## PROBLEM
In the data below, begin at the line with "Frame 23, 05:30" and stop after the line with "The cell keeps its"; output those lines exactly and no pictures.

□ □ □ □

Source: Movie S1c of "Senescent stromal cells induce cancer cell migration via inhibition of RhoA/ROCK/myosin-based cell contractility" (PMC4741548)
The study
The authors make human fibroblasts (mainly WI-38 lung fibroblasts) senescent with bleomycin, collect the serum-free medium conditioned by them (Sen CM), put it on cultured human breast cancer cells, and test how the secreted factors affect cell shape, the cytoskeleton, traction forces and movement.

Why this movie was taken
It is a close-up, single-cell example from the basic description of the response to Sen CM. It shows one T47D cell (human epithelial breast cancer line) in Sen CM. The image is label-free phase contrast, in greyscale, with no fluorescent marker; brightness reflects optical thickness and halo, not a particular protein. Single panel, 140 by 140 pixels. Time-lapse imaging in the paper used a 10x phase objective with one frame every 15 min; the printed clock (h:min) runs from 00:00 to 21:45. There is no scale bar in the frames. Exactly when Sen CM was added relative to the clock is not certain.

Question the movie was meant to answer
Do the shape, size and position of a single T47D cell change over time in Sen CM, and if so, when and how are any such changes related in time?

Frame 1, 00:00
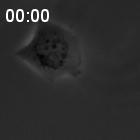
This T47D cell, a luminal breast carcinoma cell, is spread and anchored, holding its shape through a balance of forces. In adherent epithelial cells generally, Rac- and Arp2/3-driven actin polymerisation pushes thin lamellae outward, integrin adhesions grip the substrate, and Rho/ROCK-driven myosin II pulls inward on them. T47D cells normally keep E-cadherin contacts and move little, but no neighbour touches this one here, so its outline probably reflects its own adhesion and tension. Senescent fibroblasts are known to secrete cytokines, chemokines, growth factors and proteases; the experiment asks whether this mixture shifts that balance enough to change the cell's shape, spread area or position.

At clock zero the cell is polygonal and asymmetric. It tapers to a pointed corner on one side, with an inward-curving edge beside it, as expected where cortex under tension spans between adhesions. Opposite, a broad, low-contrast, organelle-poor margin looks like a thin lamella. Dense granules, probably lipid droplets, lysosomes or other vesicles, crowd the thicker centre around the likely nucleus. The weak halo fits a flattened cell rather than a rounded, mitotic or detaching one. A single frame cannot show whether the lamella is advancing, and because the timing of Sen CM addition is uncertain, this may not be an untreated baseline.

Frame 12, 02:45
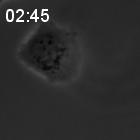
The cell stays anchored and remodels its edge without moving away. Thin cytoplasm fills the notch in the lower margin by about 00:30. That edge then fluctuates, and by 02:45 it is a smooth, rounded lamella, probably through local actin-driven protrusion alternating with retraction. On the opposite side the inward-curving edge gradually straightens and the pointed corner blunts late, between 02:15 and 02:45. Advance of cortex between the adhesions or lower tension along that edge could explain this. The broad lamella opposite barely advances, so this is not directed migration, and spread area changes little.

Inside, three dark bodies keep their spacing while turning together by roughly 40 degrees. I would now call them nucleoli rather than vesicles, which means the nucleus is probably rotating, as microtubule motors and actin flow can do in other cells. Granules beside it reshuffle. Nothing here can yet be attributed to Sen CM, because a spread cell could fluctuate this way without it.

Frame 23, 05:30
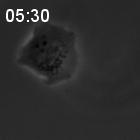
The cell stays anchored at a similar spread area while its edge becomes more scalloped, probably because cortical tension is pulling the margin inward between a few firm adhesions. The smooth, rounded lamella of 02:45 gradually turns angular, with corners at its upper and lower ends and a slight retraction between them. At one spot on the lower margin a small dark knob, perhaps a ruffle or bleb, projects at 03:45, flattens at 04:00, returns as a pointed spike at 04:15 and settles into a persistent corner by 04:30, so the same site probably protrudes repeatedly before it holds. From about 05:00 the adjoining edge bows inward with a stronger halo, suggesting a thicker, steeper border. Contractile actomyosin arcs could do this, but so could local loss of protrusion.

The presumed nucleoli keep their arrangement until about 04:30, then tilt by roughly 20 degrees, so nuclear rotation appears episodic. They also shift slightly away from the lamella, while granules form a crescent on the lamella-facing side. There is still no net migration, and this remodelling cannot yet be assigned to Sen CM.

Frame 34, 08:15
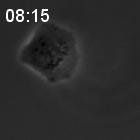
The cell keeps its footing and roughly its spread area, and most of the activity is inside it. The granules gather from a loose crescent into a tighter band by about 07:00, then loosen somewhat while the whole group shifts a little away from the lower margin, mostly after 07:30. The outer edge there barely advances, so the organelle-poor zone between widens only slightly. Vesicles are probably being carried inward, by dynein on microtubules or by retrograde actin flow, rather than new membrane spreading.

The presumed nucleoli turn together by another 10–15 degrees, mostly between 06:00 and 06:30 with a little more by 07:30, then hold nearly still, again fitting episodic nuclear rotation.

The corner opposite the lamella narrows to a small tip around 06:30, broadens, then blunts and withdraws slightly between 07:45 and 08:15. A weakened adhesion yielding to cortical tension could explain this. The lamella's upper corner also rounds off. With no matching advance in front, this is still local remodelling, not migration, and no response to Sen CM can be singled out.

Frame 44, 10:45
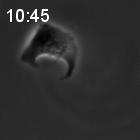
The cell abruptly loses its hold along the lower margin and contracts, the first large change in shape and spread area. Until about 09:30 it remains well spread; the blunted corner opposite the lamella sharpens again, suggesting renewed tension or anchorage there. Inside, change comes earlier: after about 08:30 the presumed nucleoli reverse their turn, going back by 10–15 degrees before 10:00 and roughly 25 by 10:30, and from 09:00 they shift away from the lower margin. The forces on the nucleus were probably altering before the edge failed.

The lower margin begins to indent near its corner at 10:00 and gains a bright local border at 10:15. By 10:45 that region has collapsed into a deep, smooth arc between two retained points, one drawn into a narrow horn. Cortical tension on a freed edge between surviving adhesions would give this shape. Adhesion failure or a surge of contraction could start it, but the second need not apply: in companion example movies, a Rho-activated cell in Sen CM (CN03) stays spread, while a Rho-inhibited cell without Sen CM (CT04) is tailed and motile.

The remaining body darkens with a stronger halo, so cytoplasm has probably piled up. The upper and lamellar edges stay nearly in place, so this is one-sided retraction, not yet migration. Early mitotic rounding remains possible, and a Sen CM effect is plausible but unproven.

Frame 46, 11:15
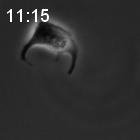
The cell keeps contracting away from its lower margin, and the pull now stretches the points where it still holds on. The arc rises further into the body in both 15-min steps, most on the side opposite the lamella. There the broad corner that remained at 10:45 thins into a curved tail, while the other horn slims and its tip withdraws only slightly. Both tails probably end on surviving integrin adhesions, with myosin II tension emptying cytoplasm from them into the body. Loss of adhesion between the tails would give the same shape.

The upper margin barely moves, so this is still one-sided shrinkage of the spread area, though the cell's centre shifts away from the freed edge. Granules gather into a compact cluster near the lamellar side, probably swept in as the cytoplasm is compressed. By 11:15 a small faint nub projects from the arc, perhaps a new protrusion or a retraction remnant. The tails fit incomplete detachment or early mitotic rounding, but the body is not yet round and no chromosomes are resolved.

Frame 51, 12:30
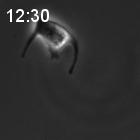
The cell now holds a contracted state, with slower shrinkage, tails under tension and a small new protrusion. The body draws up and narrows mainly between 11:15 and 11:45, then changes little, as if inward pull is approaching balance with the remaining anchorage. The tail opposite the lamella loses its faint, bent end by 11:30, then straightens and thins while its main tip stays nearly fixed. The other tip also holds, which supports adhesion at both ends with tension between. Myosin II may supply that tension, but nothing here reports it, and a companion Sen CM cell given the myosin inhibitor blebbistatin still carries long tails.

On the lamellar side, the thick body withdraws from its old edge, leaving a thin rim continuous with the tail; the stronger halo between them fits a steeper, thicker body.

The faint nub grows by 11:30 into a small, spiky fan that persists and changes outline, favouring actin-driven protrusion over a retraction remnant. Mitotic rounding now looks less likely, because the body stays elongated. The cell is probing locally, not yet migrating, and a Sen CM effect remains possible but unproven.

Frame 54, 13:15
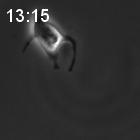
The cell has begun to trade old anchorage for new, pushing out a leading process from the freed edge while its two tails give way. The spiky fan broadens by 12:45, narrows by 13:00, then lengthens quickly by 13:15 into a stalk with a small flared foot. Because it reaches beyond its own earlier limit, active extension fits better than a retraction remnant. It still lies well inside the ground the cell covered before the collapse, so the cell may be reoccupying lost substrate as much as setting out. Actin polymerisation probably drives it, perhaps with microtubule support, and the flared end may be probing for new integrin adhesions.

The tail opposite the lamella thins and shortens, its tip drawing back, so that adhesion is probably weakening. The lamellar-side tail keeps its tip nearly fixed, but the body pulls away from its base and leaves it hooked, with its old rim narrowing. Meanwhile the thick body tapers and leans toward the new process, as if traction is being redirected along it. This is early polarisation with only a small body shift, not established migration, and its link to Sen CM remains unproven.

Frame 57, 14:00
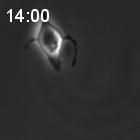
The cell now pulls its body toward the new process, the first sign that retraction on one side is matched by advance on the other. The process lengthens slightly by 13:30, bends toward the lamellar-side tail as its longest, thinnest form at 13:45, then shortens by 14:00 into a broader wedge. Extension, partial withdrawal and thickening suggest that the thin tip held poorly, while cytoplasm and probably actin filled its base into a sturdier front.

The body's lower end advances a short way behind it, and the flank above the opposite tail draws inward, leaving a diamond-shaped body. Myosin II contraction working against adhesions under the wedge could produce this shift.

Both tails continue to yield. The opposite one shortens, fades and bends, as if slackening; the lamellar-side tip, nearly fixed until now, slips back while its hook persists. Their adhesions are probably sliding or releasing. The displacement is still small, so sustained migration and a Sen CM cause remain unproven.

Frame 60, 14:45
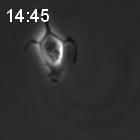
The cell now translocates its body: the front takes hold first, the body follows, and the rear trails last. At 14:15 the wedge splays into several short lobes, probably actin-driven protrusions testing for adhesion, then spreads and fades by 14:30 as if flattening, and reaches further by 14:45 with a dark, thick tip. That tip has only now regained the lower margin held before the collapse, so the ground crossed so far is ground the cell had vacated. The body advances at every step, by nearly a third of its length overall, which fits contraction pulling it toward adhesions beneath the front.

The upper margin, anchored for hours, finally yields: it tapers behind the body and by 14:45 is drawn into a thin tether. The tether suggests that adhesion persists there while cytoplasm is hauled forward; the clock hides its far end.

The lamellar-side tail shortens only slightly. The opposite tail darkens and keeps its reach, so my reading that it was steadily giving way was too strong. Front and rear are now coupled as in migration, but persistence and a Sen CM cause remain unproven.

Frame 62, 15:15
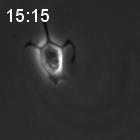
The cell keeps hauling its body forward, but its front now barely gains ground, so traction and rear release dominate over new protrusion. The body advances in both 15-min steps, by about another quarter of its length, and closes on the front. By 15:00 the front spreads into lobes, one reaching toward the lamellar side; by 15:15 it is a short, concave edge between two points. Tension between small adhesions could shape that edge, with myosin II drawing the body toward them.

Behind, the tether stays straight and roughly doubles in visible length, as expected if its hidden far end is still anchored and cytoplasm is drawn out as the body leaves. The lamellar-side tail's elbow stays nearly put while its base moves forward, sharpening the bend, so the elbow is probably adherent too. The opposite tail loses its bent outer segment by 15:00 and thickens at its end, fitting release and recoil there. Directed movement now persists for more than an hour, but one cell cannot assign it to Sen CM.

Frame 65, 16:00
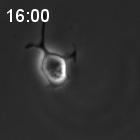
The cell keeps moving, mainly by drawing in its rear, while its front only creeps forward. The body advances in every 15-min step, by roughly a third of its length overall, and its rear gains more than its front, so it becomes shorter and rounder. The front loses its two points and becomes a low, thin rim that gains a little ground by 15:45 and then stalls. Contraction has probably pulled the body almost onto its front adhesions, with little new protrusion beyond them.

The bases of the tether and opposite tail converge by 15:45, then lift off the body by 16:00 as a Y on a shared stem. Their outer arms still hold, so tension along them probably sets the angles at the junction. The lamellar-side elbow slides along its outer segment, leaving a short T-shaped end; its adhesion was therefore weaker than I suggested.

The body now occupies the front half of the ground it covered before the collapse, and its leading rim has just passed the old lower margin. Displacement is clear, but much of it has been a return across old territory, front extension lags, and a Sen CM cause remains untested here.

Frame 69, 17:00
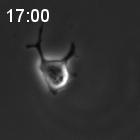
The cell creeps on in the same direction but is slowing, probably because its rear attachments now resist the pull. The body advances by about a fifth to a quarter of its length, mostly by 16:15, while its rear edge flattens into a taut line between two tails. A contractile actin band there, balanced by surviving adhesions, would fit this shape.

The stem of the Y roughly doubles in length and its junction shifts toward the opposite tail's tip, which holds, so tension along the arms is probably being redistributed. The lamellar-side tail first collapses to a stub, then by 16:45 becomes a thick, curved arm that reaches back along the faint outer strand and lengthens by 17:00. Cytoplasm refilling a retained strand, or renewed protrusion, could explain this, so this tail is not simply releasing.

In front, the thin rim becomes spots at 16:15, then one small, persistent point from 16:30, perhaps a new adhesion site, but with little further extension.

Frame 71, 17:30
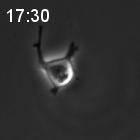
The cell has stopped advancing along its earlier path, and its body is now pulled sideways toward the lamellar-side arm. The body moves that way in both steps, by roughly a sixth of its length in all, and by 17:30 its lower end backs slightly off the front point. The rear edge tilts, rising at the arm and dropping at the tether, which suggests that tension between the anchors has become uneven.

The lamellar-side arm broadens at its base, straightens and forks at its tip by 17:30. Renewed actin-driven protrusion with fresh adhesion probably makes it a competing front. The opposite arm of the Y holds until 17:15, then shortens by about half, as if its adhesion failed and it recoiled. The tether's tip now shows below the clock, so it may be starting to withdraw.

The front point darkens and thickens without extending, and the flank to the tether pulls straight, consistent with a loaded anchor. One sideways shift does not yet establish a turn.

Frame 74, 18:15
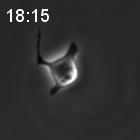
The cell keeps shifting sideways, and its former front is becoming one of the anchors it pulls away from. The body moves toward the lamellar side in small, steady steps, by roughly a fifth of its width overall, so the turn suspected at 17:30 now looks persistent. The lamellar-side arm merges its fork into a blunt, thick club by 17:45, but its tip hardly extends. Myosin II tension against this adhesion, with unequal resistance elsewhere, therefore explains the shift better than new protrusion does.

The shortened arm of the Y shrinks to a nub that slides toward the body and disappears by 18:00, fitting completed recoil. The tether thins and its tip withdraws slightly, while its base becomes a dark triangular node joined to the body by a drawn-out neck. The sharp bend there implies a local adhesion holding against the pull. The old front point stretches into a tapered process with its tip nearly fixed, and the flank between it and the node bows inward, as expected under tension.

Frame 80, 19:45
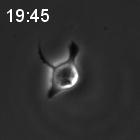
The cell is rounding up while slung between three attachments, and its sideways shift has nearly stopped. The body changes from a lozenge to a thicker, near-circular mass, mostly by 19:00. After 18:45 it gains no more ground sideways; over the whole interval it instead moves by about a sixth of its width along its earlier forward line, without yet giving back the sideways gain. The front process creeps outward slightly and broadens at its base, so I was too quick to call it only a trailing anchor.

Thin dark cords now border the rounded body and meet at a sharp junction, the flank to the front process straightening by 18:45. Cortical actomyosin bundles under tension, set in thin cytoplasm, probably form them. The tether's tip withdraws in steps, and its triangular node dissolves into a smooth curve by about 19:15, so adhesion there is probably releasing.

The lamellar-side arm narrows at its base while its tip holds as a paddle. A small spur at 18:45 does not last. The rounding could reflect stronger contraction, weaker adhesion or preparation for mitosis; the retained processes do not decide between them.

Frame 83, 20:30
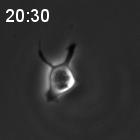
The cell resumes a slow advance along its earlier path, with its front process spreading and the body following. The front's pointed foot broadens by 20:00, puts out a faint fleck or spike beside it at 20:15, and by 20:30 is a wider, fainter foot reaching slightly further. Actin-driven spreading into a thin lamella with new adhesions probably underlies this. The body shifts by roughly a fifth of its width toward the front process, mostly after 20:00.

Behind, the cord between the two rear arms shortens by about a fifth, mainly because the lamellar-side arm's base moves toward the tether. This fits a contracting actomyosin bundle, or body movement dragging the base along. That arm's paddle narrows into a strap as its tip slips only slightly, suggesting that cytoplasm drains from it while adhesion persists. The tether holds its reach but thins at its end.

The body loses its circular outline and gains a blunt corner on its free side, so mitotic rounding looks less likely.

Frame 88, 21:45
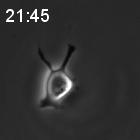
The cell keeps advancing in small steps, with its front adhesions spreading while the rear arms are stretched. The front foot puts out a small spike at 20:45, fades at 21:00, then splays into two lobes by 21:30 and ends as a wider fan with a concave edge. Actin-driven protrusion, with tension between new adhesions, probably shapes it. The body follows by roughly a fifth of its length, keeps its slightly elongated form and does not divide, further weakening mitotic rounding.

Behind, the lamellar-side arm thins and lengthens while its flared tip nearly holds, as expected if an adhesion persists and the body draws cytoplasm away. The tether straightens and loses its faint outer end, probably by partial release. The cord between their bases shortens again.

Over the whole movie, one-sided contraction from about 10:00 reduced spread area first, protrusion followed, and clear displacement began near 14:00. Until about 15:00 the cell was re-covering ground it had vacated; its body now lies largely beyond the old lower margin, while both rear arms still end inside the old footprint. This order fits loss of anchorage permitting motility, but without an untreated cell it cannot show that Sen CM caused it.

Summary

□ □ □ □

## ANSWER BOX
Frame 23, 05:30
The cell stays anchored at a similar spread area while its edge becomes more scalloped, probably because cortical tension is pulling the margin inward between a few firm adhesions. The smooth, rounded lamella of 02:45 gradually turns angular, with corners at its upper and lower ends and a slight retraction between them. At one spot on the lower margin a small dark knob, perhaps a ruffle or bleb, projects at 03:45, flattens at 04:00, returns as a pointed spike at 04:15 and settles into a persistent corner by 04:30, so the same site probably protrudes repeatedly before it holds. From about 05:00 the adjoining edge bows inward with a stronger halo, suggesting a thicker, steeper border. Contractile actomyosin arcs could do this, but so could local loss of protrusion.

The presumed nucleoli keep their arrangement until about 04:30, then tilt by roughly 20 degrees, so nuclear rotation appears episodic. They also shift slightly away from the lamella, while granules form a crescent on the lamella-facing side. There is still no net migration, and this remodelling cannot yet be assigned to Sen CM.

Frame 34, 08:15
The cell keeps its footing and roughly its spread area, and most of the activity is inside it. The granules gather from a loose crescent into a tighter band by about 07:00, then loosen somewhat while the whole group shifts a little away from the lower margin, mostly after 07:30. The outer edge there barely advances, so the organelle-poor zone between widens only slightly. Vesicles are probably being carried inward, by dynein on microtubules or by retrograde actin flow, rather than new membrane spreading.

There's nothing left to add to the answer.